→ Your goal
Give all the records again, with no alterations.

→ Dataset excerpts
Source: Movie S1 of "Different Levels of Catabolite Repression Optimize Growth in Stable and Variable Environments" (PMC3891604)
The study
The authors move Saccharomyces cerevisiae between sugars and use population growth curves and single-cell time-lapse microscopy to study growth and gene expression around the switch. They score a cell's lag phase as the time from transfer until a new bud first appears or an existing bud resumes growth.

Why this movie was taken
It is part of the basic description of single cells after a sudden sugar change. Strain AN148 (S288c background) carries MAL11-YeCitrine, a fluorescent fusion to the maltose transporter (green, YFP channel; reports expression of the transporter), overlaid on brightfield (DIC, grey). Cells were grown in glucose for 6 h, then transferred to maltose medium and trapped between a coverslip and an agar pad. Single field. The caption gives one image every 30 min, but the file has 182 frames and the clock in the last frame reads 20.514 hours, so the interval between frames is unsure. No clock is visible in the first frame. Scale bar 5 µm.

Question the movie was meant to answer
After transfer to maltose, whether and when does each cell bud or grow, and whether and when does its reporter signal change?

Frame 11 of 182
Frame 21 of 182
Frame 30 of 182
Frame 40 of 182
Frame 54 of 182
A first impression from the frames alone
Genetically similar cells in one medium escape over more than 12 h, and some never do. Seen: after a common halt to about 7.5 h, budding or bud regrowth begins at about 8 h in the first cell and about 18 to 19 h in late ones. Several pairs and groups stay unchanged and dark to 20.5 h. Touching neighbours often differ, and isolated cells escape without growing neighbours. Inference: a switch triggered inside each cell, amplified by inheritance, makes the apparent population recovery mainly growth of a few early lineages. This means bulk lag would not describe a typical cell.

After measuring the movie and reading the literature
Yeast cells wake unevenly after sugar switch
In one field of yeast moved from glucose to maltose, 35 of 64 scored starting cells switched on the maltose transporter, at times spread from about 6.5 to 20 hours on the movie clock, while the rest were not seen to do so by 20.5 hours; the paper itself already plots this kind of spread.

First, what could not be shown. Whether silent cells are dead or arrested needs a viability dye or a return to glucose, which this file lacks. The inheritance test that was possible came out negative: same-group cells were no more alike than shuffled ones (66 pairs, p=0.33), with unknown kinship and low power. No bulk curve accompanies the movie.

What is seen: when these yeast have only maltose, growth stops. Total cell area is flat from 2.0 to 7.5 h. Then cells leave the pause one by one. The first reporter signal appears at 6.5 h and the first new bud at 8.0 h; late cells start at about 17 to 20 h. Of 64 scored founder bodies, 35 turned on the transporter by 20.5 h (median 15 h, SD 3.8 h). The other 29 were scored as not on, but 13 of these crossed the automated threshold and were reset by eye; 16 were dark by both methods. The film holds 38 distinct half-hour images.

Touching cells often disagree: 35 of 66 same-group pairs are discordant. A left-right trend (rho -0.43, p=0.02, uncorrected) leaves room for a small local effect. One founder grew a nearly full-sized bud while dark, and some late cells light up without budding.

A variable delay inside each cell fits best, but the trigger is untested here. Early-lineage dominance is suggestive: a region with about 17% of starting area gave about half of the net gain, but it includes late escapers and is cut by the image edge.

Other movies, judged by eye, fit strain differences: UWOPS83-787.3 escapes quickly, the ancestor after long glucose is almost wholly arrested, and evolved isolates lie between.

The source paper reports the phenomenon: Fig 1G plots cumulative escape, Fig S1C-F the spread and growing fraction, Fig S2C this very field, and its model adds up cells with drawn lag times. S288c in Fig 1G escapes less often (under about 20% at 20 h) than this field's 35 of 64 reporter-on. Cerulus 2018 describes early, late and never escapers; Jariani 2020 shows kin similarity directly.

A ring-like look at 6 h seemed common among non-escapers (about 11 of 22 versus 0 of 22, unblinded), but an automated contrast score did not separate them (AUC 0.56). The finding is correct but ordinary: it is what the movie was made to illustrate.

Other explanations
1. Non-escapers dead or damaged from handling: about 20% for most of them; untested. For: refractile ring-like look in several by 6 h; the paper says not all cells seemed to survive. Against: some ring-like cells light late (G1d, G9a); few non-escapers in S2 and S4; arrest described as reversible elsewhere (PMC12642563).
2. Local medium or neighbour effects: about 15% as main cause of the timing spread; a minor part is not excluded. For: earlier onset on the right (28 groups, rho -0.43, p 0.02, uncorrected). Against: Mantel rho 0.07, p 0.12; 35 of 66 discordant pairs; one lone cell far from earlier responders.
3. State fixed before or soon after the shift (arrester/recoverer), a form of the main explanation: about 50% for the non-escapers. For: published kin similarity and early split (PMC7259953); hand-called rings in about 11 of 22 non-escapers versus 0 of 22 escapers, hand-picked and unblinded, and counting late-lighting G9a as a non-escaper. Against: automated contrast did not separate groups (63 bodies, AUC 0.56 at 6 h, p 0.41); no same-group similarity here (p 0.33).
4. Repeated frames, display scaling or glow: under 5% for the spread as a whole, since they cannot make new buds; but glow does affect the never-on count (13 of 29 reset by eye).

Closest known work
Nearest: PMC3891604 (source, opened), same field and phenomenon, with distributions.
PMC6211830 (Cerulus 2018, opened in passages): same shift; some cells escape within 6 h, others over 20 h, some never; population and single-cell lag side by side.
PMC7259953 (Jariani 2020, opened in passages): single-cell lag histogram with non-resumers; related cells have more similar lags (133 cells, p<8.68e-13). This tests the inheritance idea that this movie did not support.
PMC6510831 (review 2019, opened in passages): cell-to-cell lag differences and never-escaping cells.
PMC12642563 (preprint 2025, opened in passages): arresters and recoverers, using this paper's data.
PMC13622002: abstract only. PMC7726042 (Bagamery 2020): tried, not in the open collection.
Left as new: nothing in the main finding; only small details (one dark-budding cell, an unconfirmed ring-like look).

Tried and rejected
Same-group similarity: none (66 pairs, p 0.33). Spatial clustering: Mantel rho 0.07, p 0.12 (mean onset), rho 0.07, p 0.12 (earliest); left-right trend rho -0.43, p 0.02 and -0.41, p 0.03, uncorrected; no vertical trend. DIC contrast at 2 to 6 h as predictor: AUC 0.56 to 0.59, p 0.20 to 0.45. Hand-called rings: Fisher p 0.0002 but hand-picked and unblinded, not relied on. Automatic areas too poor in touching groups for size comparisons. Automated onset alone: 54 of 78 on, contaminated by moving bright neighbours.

→ Your response
Source: Movie S1 of "Different Levels of Catabolite Repression Optimize Growth in Stable and Variable Environments" (PMC3891604)
The study
The authors move Saccharomyces cerevisiae between sugars and use population growth curves and single-cell time-lapse microscopy to study growth and gene expression around the switch. They score a cell's lag phase as the time from transfer until a new bud first appears or an existing bud resumes growth.

Why this movie was taken
It is part of the basic description of single cells after a sudden sugar change. Strain AN148 (S288c background) carries MAL11-YeCitrine, a fluorescent fusion to the maltose transporter (green, YFP channel; reports expression of the transporter), overlaid on brightfield (DIC, grey). Cells were grown in glucose for 6 h, then transferred to maltose medium and trapped between a coverslip and an agar pad. Single field. The caption gives one image every 30 min, but the file has 182 frames and the clock in the last frame reads 20.514 hours, so the interval between frames is unsure. No clock is visible in the first frame. Scale bar 5 µm.

Question the movie was meant to answer
After transfer to maltose, whether and when does each cell bud or grow, and whether and when does its reporter signal change?

Frame 11 of 182
Frame 21 of 182
Frame 30 of 182
Frame 40 of 182
Frame 54 of 182
A first impression from the frames alone
Genetically similar cells in one medium escape over more than 12 h, and some never do. Seen: after a common halt to about 7.5 h, budding or bud regrowth begins at about 8 h in the first cell and about 18 to 19 h in late ones. Several pairs and groups stay unchanged and dark to 20.5 h. Touching neighbours often differ, and isolated cells escape without growing neighbours. Inference: a switch triggered inside each cell, amplified by inheritance, makes the apparent population recovery mainly growth of a few early lineages. This means bulk lag would not describe a typical cell.

After measuring the movie and reading the literature
Yeast cells wake unevenly after sugar switch
In one field of yeast moved from glucose to maltose, 35 of 64 scored starting cells switched on the maltose transporter, at times spread from about 6.5 to 20 hours on the movie clock, while the rest were not seen to do so by 20.5 hours; the paper itself already plots this kind of spread.

First, what could not be shown. Whether silent cells are dead or arrested needs a viability dye or a return to glucose, which this file lacks. The inheritance test that was possible came out negative: same-group cells were no more alike than shuffled ones (66 pairs, p=0.33), with unknown kinship and low power. No bulk curve accompanies the movie.

What is seen: when these yeast have only maltose, growth stops. Total cell area is flat from 2.0 to 7.5 h. Then cells leave the pause one by one. The first reporter signal appears at 6.5 h and the first new bud at 8.0 h; late cells start at about 17 to 20 h. Of 64 scored founder bodies, 35 turned on the transporter by 20.5 h (median 15 h, SD 3.8 h). The other 29 were scored as not on, but 13 of these crossed the automated threshold and were reset by eye; 16 were dark by both methods. The film holds 38 distinct half-hour images.

Touching cells often disagree: 35 of 66 same-group pairs are discordant. A left-right trend (rho -0.43, p=0.02, uncorrected) leaves room for a small local effect. One founder grew a nearly full-sized bud while dark, and some late cells light up without budding.

A variable delay inside each cell fits best, but the trigger is untested here. Early-lineage dominance is suggestive: a region with about 17% of starting area gave about half of the net gain, but it includes late escapers and is cut by the image edge.

Other movies, judged by eye, fit strain differences: UWOPS83-787.3 escapes quickly, the ancestor after long glucose is almost wholly arrested, and evolved isolates lie between.

The source paper reports the phenomenon: Fig 1G plots cumulative escape, Fig S1C-F the spread and growing fraction, Fig S2C this very field, and its model adds up cells with drawn lag times. S288c in Fig 1G escapes less often (under about 20% at 20 h) than this field's 35 of 64 reporter-on. Cerulus 2018 describes early, late and never escapers; Jariani 2020 shows kin similarity directly.

A ring-like look at 6 h seemed common among non-escapers (about 11 of 22 versus 0 of 22, unblinded), but an automated contrast score did not separate them (AUC 0.56). The finding is correct but ordinary: it is what the movie was made to illustrate.

Other explanations
1. Non-escapers dead or damaged from handling: about 20% for most of them; untested. For: refractile ring-like look in several by 6 h; the paper says not all cells seemed to survive. Against: some ring-like cells light late (G1d, G9a); few non-escapers in S2 and S4; arrest described as reversible elsewhere (PMC12642563).
2. Local medium or neighbour effects: about 15% as main cause of the timing spread; a minor part is not excluded. For: earlier onset on the right (28 groups, rho -0.43, p 0.02, uncorrected). Against: Mantel rho 0.07, p 0.12; 35 of 66 discordant pairs; one lone cell far from earlier responders.
3. State fixed before or soon after the shift (arrester/recoverer), a form of the main explanation: about 50% for the non-escapers. For: published kin similarity and early split (PMC7259953); hand-called rings in about 11 of 22 non-escapers versus 0 of 22 escapers, hand-picked and unblinded, and counting late-lighting G9a as a non-escaper. Against: automated contrast did not separate groups (63 bodies, AUC 0.56 at 6 h, p 0.41); no same-group similarity here (p 0.33).
4. Repeated frames, display scaling or glow: under 5% for the spread as a whole, since they cannot make new buds; but glow does affect the never-on count (13 of 29 reset by eye).

Closest known work
Nearest: PMC3891604 (source, opened), same field and phenomenon, with distributions.
PMC6211830 (Cerulus 2018, opened in passages): same shift; some cells escape within 6 h, others over 20 h, some never; population and single-cell lag side by side.
PMC7259953 (Jariani 2020, opened in passages): single-cell lag histogram with non-resumers; related cells have more similar lags (133 cells, p<8.68e-13). This tests the inheritance idea that this movie did not support.
PMC6510831 (review 2019, opened in passages): cell-to-cell lag differences and never-escaping cells.
PMC12642563 (preprint 2025, opened in passages): arresters and recoverers, using this paper's data.
PMC13622002: abstract only. PMC7726042 (Bagamery 2020): tried, not in the open collection.
Left as new: nothing in the main finding; only small details (one dark-budding cell, an unconfirmed ring-like look).

Tried and rejected
Same-group similarity: none (66 pairs, p 0.33). Spatial clustering: Mantel rho 0.07, p 0.12 (mean onset), rho 0.07, p 0.12 (earliest); left-right trend rho -0.43, p 0.02 and -0.41, p 0.03, uncorrected; no vertical trend. DIC contrast at 2 to 6 h as predictor: AUC 0.56 to 0.59, p 0.20 to 0.45. Hand-called rings: Fisher p 0.0002 but hand-picked and unblinded, not relied on. Automatic areas too poor in touching groups for size comparisons. Automated onset alone: 54 of 78 on, contaminated by moving bright neighbours.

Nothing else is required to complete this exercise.